Depuis quelques années, des mesures de défiscalisation immobilières se sont succédé dans le but de relancer l’investissement locatif dans le neuf en France. Ainsi en est-il de la loi Duflot. Cependant, dans un souci de loyer impayé et de vacance locative, fréquente, les investisseurs hésitent souvent à se lancer dans ce type d’investissement. C’est en ce sens qu’avec le régime Duflot, des dispositions ont été prise afin de garantir les loyers et réussir par la même occasion l’investissement.
Les types de risque possible en Duflot
Il existe plusieurs cas qui ne jouent pas en faveur de l’investisseur lors de la mise en location d’un logement. Ainsi en est-il :
- du non-paiement des loyers du locataire pour plusieurs mois. Cette situation est assez désagréable pour le locataire car la plupart des cas, les loyers sont souvent la contrepartie d’un emprunt.
- de la vacance locative, pour une durée indéterminée des fois.
- de l’absence du premier locataire, or avec la loi Duflot, il est impératif de mettre le bien en location dans les douze mois suivant la mise en location du bien.
- des dommages possibles causés par les locataires à leurs départs.
- des dépenses liées aux procédures d’expulsion.
Conseils pour lutter efficacement contre les loyers impayés en Duflot
Il existe plusieurs moyens pour garantir ses loyers en loi Duflot.
Bien choisir son bien
La première chose à faire est de prévoir les impayés. Pour ce faire, il faut bien choisir l’emplacement du logement. En effet, un bien situé dans une zone ou un quartier en développement, un bien, se trouvant à proximité des commodités, ne risque pas de ne pas trouver des locataires. Outre cela, en loi Duflot, le principe est de respecter un plafonnement des loyers. Cette exigence est avantageuse pour l’investisseur, car pratiquement, en suivant ces plafonds, les biens sous la loi Duflot ont un loyer plus inférieur (20 %) à celui pratiqué sur le marché.
Souscrire à des assurances
Contre les loyers impayés, l’investisseur peut souscrire à une assurance chez les assureurs privés ou auprès de l’Etat.
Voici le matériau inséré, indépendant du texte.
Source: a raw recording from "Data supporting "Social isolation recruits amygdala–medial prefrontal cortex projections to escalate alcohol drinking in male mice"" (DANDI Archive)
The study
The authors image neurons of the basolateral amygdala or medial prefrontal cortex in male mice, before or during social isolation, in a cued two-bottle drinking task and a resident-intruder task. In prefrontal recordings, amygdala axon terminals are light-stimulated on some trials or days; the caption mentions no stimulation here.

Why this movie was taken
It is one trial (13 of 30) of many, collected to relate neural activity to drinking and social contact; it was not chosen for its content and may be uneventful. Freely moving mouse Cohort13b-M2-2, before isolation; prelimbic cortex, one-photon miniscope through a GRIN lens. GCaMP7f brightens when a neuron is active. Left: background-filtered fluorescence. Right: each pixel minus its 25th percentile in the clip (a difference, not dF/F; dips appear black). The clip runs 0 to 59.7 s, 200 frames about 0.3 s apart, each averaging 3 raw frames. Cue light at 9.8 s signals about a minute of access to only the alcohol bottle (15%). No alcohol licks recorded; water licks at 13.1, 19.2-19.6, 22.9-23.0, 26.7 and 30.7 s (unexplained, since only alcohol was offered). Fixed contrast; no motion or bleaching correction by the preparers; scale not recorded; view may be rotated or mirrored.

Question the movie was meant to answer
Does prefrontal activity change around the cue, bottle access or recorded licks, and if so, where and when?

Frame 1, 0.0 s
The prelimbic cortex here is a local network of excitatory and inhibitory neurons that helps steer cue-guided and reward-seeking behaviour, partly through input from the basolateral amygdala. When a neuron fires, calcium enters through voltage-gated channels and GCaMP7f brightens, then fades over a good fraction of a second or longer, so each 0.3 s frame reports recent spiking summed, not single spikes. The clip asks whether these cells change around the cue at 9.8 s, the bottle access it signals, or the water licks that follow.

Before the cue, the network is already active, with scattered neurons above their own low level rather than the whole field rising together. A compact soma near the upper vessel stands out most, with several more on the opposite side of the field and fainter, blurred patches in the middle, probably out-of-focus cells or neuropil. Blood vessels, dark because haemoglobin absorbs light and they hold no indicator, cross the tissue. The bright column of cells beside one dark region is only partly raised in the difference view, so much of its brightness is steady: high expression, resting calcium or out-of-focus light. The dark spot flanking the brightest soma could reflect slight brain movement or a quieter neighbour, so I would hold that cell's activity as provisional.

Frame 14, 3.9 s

Les assurances privées offrent souvent la garantie de base qui renferme les loyers impayés, les dégradations des logements et les dégradations immobilières. Ce type d’assurance est souvent facturé aux environs de 2 % du loyer (toutes charges comprises). Depuis 2007, il est également de possible de se faire rembourser contre les loyers non dus par les locataires par l’’intermédiaire de l’Etat. Ceci peut se faire par la souscription à une Garantie Loyer Impayé (GLI). En principe, ce dernier prend en charge les impayés, les dégradations des logements après une mise en location et enfin, les charges liées à une éventuelle poursuite en justice des locataires. Le coût de ce type d’assurance varie entre 2 et 2,5 % du loyer, charges comprises.
Pour lutter contre les vacances locatives, l’investisseur peut également souscrire à une couverture en ce sens. Le coût de ce dernier varie également entre 2 et 2,5 %. Toutefois, il est à remarquer que ce type d’assurance n’est pas compatible avec une souscription à une GLI.